Hatfield Philips International is Europe’s  dominant third-party CMBS primary and special servicer in terms of market share, with around €18.5bn of mandates. According to rating agency Moody’s, the company was special servicer on 48.5% of all CMBS in special servicing at the end of November 2013, which still represents plenty of profitable work – for the time being.

However, this means that in Hatfield Philips’ case, the key issue facing all loan servicers of how to develop their businesses away from CMBS is writ especially large.
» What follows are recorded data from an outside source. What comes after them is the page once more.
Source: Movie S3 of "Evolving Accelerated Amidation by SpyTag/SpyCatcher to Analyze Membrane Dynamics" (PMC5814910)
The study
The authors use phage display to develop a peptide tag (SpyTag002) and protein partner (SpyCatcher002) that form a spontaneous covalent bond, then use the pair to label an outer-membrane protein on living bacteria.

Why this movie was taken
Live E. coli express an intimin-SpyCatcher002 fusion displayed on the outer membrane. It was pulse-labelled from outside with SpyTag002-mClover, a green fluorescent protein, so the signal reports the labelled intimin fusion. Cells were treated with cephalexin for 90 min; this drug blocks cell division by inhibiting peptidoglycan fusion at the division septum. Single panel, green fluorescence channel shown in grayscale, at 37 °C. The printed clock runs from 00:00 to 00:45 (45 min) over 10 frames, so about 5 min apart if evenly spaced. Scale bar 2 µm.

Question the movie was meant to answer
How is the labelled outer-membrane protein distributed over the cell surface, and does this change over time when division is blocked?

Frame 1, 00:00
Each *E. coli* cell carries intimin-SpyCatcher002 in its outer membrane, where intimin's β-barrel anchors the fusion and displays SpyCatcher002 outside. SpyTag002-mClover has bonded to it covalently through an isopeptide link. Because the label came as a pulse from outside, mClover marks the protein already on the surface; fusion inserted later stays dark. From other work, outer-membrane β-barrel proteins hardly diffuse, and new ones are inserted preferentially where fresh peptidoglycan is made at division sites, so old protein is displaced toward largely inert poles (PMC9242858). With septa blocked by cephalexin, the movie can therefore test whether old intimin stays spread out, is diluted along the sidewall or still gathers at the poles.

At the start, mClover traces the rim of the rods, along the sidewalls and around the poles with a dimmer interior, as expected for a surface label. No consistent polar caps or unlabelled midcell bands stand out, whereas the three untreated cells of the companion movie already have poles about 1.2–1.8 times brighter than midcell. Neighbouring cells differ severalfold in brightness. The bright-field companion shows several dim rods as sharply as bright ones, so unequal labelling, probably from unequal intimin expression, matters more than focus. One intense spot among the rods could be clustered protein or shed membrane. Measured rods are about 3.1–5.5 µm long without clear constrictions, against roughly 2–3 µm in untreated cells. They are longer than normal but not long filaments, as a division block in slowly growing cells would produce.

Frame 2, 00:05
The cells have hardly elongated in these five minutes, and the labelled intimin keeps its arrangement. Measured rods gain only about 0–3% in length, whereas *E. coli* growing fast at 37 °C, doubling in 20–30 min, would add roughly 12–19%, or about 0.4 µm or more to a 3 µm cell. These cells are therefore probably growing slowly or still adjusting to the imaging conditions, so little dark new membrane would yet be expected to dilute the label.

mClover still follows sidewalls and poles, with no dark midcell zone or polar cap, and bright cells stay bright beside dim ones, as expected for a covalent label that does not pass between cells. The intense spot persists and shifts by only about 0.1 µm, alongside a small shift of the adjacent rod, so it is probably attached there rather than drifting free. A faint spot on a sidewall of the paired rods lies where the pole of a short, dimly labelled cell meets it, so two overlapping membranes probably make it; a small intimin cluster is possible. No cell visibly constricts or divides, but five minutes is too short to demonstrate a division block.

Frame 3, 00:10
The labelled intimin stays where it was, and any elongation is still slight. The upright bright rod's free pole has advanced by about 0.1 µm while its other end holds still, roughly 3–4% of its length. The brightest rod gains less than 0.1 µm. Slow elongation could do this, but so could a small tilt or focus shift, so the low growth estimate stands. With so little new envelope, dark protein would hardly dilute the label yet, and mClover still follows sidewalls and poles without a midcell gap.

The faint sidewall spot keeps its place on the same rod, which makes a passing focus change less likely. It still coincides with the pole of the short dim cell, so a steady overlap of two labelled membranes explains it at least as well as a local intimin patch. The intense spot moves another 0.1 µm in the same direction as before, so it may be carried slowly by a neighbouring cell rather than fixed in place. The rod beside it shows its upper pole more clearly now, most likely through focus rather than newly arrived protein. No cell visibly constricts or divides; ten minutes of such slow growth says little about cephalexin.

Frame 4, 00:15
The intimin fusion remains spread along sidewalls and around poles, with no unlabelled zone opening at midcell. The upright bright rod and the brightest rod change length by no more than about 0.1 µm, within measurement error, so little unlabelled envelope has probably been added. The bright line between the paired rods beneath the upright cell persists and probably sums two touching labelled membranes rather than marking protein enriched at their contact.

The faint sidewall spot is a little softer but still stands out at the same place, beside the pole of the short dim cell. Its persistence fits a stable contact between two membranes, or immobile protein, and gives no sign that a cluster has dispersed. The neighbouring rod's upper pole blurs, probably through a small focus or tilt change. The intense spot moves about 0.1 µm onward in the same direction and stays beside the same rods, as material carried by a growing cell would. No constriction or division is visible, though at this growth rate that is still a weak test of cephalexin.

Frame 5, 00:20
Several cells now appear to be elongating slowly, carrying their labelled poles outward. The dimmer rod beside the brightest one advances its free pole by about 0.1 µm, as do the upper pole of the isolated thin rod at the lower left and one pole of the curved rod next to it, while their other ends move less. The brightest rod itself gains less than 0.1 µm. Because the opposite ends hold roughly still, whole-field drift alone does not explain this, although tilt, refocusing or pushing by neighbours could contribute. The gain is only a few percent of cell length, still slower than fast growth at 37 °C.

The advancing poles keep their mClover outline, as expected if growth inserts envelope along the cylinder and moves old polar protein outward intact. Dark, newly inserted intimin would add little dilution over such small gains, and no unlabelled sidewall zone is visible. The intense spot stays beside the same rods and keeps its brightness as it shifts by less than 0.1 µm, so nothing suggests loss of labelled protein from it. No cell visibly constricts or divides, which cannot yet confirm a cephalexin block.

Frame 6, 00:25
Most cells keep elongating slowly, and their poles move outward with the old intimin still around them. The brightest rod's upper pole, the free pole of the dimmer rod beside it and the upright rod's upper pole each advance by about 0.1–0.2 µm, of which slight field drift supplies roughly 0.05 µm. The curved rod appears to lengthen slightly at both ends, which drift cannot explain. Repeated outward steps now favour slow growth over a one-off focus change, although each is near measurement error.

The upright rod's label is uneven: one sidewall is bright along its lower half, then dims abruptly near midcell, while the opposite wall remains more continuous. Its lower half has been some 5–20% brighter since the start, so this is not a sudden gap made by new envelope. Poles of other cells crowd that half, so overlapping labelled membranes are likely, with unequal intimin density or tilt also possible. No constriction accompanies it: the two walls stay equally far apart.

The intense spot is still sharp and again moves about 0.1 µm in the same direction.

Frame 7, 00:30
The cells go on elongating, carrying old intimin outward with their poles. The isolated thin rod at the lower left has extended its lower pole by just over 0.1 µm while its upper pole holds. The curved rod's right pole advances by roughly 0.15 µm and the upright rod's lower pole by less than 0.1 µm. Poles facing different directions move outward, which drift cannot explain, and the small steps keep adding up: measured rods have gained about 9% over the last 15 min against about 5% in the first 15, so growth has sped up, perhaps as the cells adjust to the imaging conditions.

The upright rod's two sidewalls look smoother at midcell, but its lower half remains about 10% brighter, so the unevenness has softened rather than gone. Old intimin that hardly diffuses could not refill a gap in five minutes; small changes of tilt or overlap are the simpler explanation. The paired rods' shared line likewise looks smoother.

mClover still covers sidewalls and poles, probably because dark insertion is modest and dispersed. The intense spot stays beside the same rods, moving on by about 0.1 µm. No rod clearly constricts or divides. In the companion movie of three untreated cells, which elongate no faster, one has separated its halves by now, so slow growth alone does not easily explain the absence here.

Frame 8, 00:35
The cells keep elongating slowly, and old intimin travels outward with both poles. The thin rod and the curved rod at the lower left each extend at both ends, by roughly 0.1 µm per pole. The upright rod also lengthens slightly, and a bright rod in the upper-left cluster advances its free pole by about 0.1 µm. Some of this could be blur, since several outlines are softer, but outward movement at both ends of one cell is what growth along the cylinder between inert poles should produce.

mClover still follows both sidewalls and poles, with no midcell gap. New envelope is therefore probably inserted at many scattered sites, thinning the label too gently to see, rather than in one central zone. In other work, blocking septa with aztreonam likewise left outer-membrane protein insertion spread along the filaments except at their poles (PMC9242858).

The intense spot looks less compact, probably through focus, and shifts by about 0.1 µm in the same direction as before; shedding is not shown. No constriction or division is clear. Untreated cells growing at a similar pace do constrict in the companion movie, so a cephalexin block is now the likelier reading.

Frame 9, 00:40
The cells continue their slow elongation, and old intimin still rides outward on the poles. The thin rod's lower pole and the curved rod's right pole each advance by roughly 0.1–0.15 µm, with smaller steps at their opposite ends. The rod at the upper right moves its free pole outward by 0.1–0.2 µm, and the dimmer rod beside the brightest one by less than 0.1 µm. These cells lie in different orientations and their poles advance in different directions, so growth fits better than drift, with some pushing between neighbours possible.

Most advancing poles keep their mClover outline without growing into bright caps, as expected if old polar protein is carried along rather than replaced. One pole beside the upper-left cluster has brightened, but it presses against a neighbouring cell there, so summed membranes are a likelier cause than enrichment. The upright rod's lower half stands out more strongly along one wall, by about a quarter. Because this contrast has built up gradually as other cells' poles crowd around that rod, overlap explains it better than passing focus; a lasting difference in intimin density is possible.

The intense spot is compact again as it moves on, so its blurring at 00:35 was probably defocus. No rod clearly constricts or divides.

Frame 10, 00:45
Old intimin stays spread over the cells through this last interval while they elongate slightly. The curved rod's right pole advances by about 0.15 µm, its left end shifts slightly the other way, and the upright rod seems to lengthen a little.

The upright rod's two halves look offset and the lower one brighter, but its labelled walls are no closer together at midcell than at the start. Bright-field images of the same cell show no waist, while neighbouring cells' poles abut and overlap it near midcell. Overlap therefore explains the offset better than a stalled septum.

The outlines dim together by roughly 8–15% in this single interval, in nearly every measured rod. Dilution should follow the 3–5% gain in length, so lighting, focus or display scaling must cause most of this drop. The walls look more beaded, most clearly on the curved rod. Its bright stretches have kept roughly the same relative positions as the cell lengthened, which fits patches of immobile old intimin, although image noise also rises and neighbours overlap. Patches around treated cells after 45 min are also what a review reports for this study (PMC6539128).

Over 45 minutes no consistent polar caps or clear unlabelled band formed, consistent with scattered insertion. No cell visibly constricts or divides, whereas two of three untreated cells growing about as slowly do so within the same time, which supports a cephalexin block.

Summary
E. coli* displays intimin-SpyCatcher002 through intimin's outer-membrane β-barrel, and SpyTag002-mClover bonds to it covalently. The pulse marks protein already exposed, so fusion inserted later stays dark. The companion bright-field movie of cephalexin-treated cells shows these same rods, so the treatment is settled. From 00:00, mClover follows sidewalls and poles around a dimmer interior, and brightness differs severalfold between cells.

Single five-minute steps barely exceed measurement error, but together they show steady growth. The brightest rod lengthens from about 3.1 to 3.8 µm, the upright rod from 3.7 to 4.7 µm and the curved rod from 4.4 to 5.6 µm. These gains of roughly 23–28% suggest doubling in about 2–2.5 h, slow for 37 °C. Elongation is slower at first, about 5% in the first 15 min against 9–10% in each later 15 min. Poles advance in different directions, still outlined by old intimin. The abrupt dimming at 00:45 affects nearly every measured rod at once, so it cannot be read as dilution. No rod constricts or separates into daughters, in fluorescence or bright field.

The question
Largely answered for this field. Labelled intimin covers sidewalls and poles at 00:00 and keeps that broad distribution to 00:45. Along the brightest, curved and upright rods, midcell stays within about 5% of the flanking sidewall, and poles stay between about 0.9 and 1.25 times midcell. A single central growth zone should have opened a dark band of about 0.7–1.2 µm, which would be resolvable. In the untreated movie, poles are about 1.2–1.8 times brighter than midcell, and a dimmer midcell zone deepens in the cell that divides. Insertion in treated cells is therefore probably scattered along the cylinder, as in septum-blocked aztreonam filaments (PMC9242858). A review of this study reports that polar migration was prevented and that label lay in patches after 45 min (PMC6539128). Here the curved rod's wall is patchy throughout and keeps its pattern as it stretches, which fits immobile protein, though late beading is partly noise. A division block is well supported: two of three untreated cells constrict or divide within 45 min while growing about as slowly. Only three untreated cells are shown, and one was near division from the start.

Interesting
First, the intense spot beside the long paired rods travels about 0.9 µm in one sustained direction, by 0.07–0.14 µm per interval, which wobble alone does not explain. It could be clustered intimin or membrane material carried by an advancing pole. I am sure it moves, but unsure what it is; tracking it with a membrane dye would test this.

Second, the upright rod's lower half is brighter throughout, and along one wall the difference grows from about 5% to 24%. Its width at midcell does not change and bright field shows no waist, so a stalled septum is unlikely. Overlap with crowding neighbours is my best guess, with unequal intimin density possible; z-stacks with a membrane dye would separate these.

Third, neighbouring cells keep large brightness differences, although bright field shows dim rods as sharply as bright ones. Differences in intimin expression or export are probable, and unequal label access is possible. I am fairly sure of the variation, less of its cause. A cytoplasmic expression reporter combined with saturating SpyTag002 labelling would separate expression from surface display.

The servicer has had mixed fortunes over the past 12 months: while some loans have been successfully paid off, it also lost existing loans to newcomer Mount Street, after investor Lone Star and other note-holders transferred the mandates from Windermere XIV.

The first transfer, of the SISU loan, which was in special servicing, took place last summer, but only after Hatfield Philips initially refused to recognise a termination notice from Lone Star, questioning the preconditions for its replacement. The servicer cited the transfer condition that the original rating agencies of the deal must give rating agency confirmations (RACs) that the replacement would not adversely affect the ratings for the notes. However, Fitch had stopped providing such confirmations.

This month, noteholders voted to transfer  the other three remaining Windermere XIV loans to Mount Street, including those in primary servicing – the first time this has happened. Hatfield Philips has also been seen in the market as a business with no figurehead that has been drifting. Matthias Schlüter held the fort as managing director on the operations side, following the departure of Clarence Dixon to CBRE Loan Servicing.

Last April, the company changed hands when Starwood Property Trust bought the company’s US parent, LNR Partners, for $1.05bn from Cerberus, Oaktree and i-star – about a quarter of the price the sellers had paid seven or so years earlier.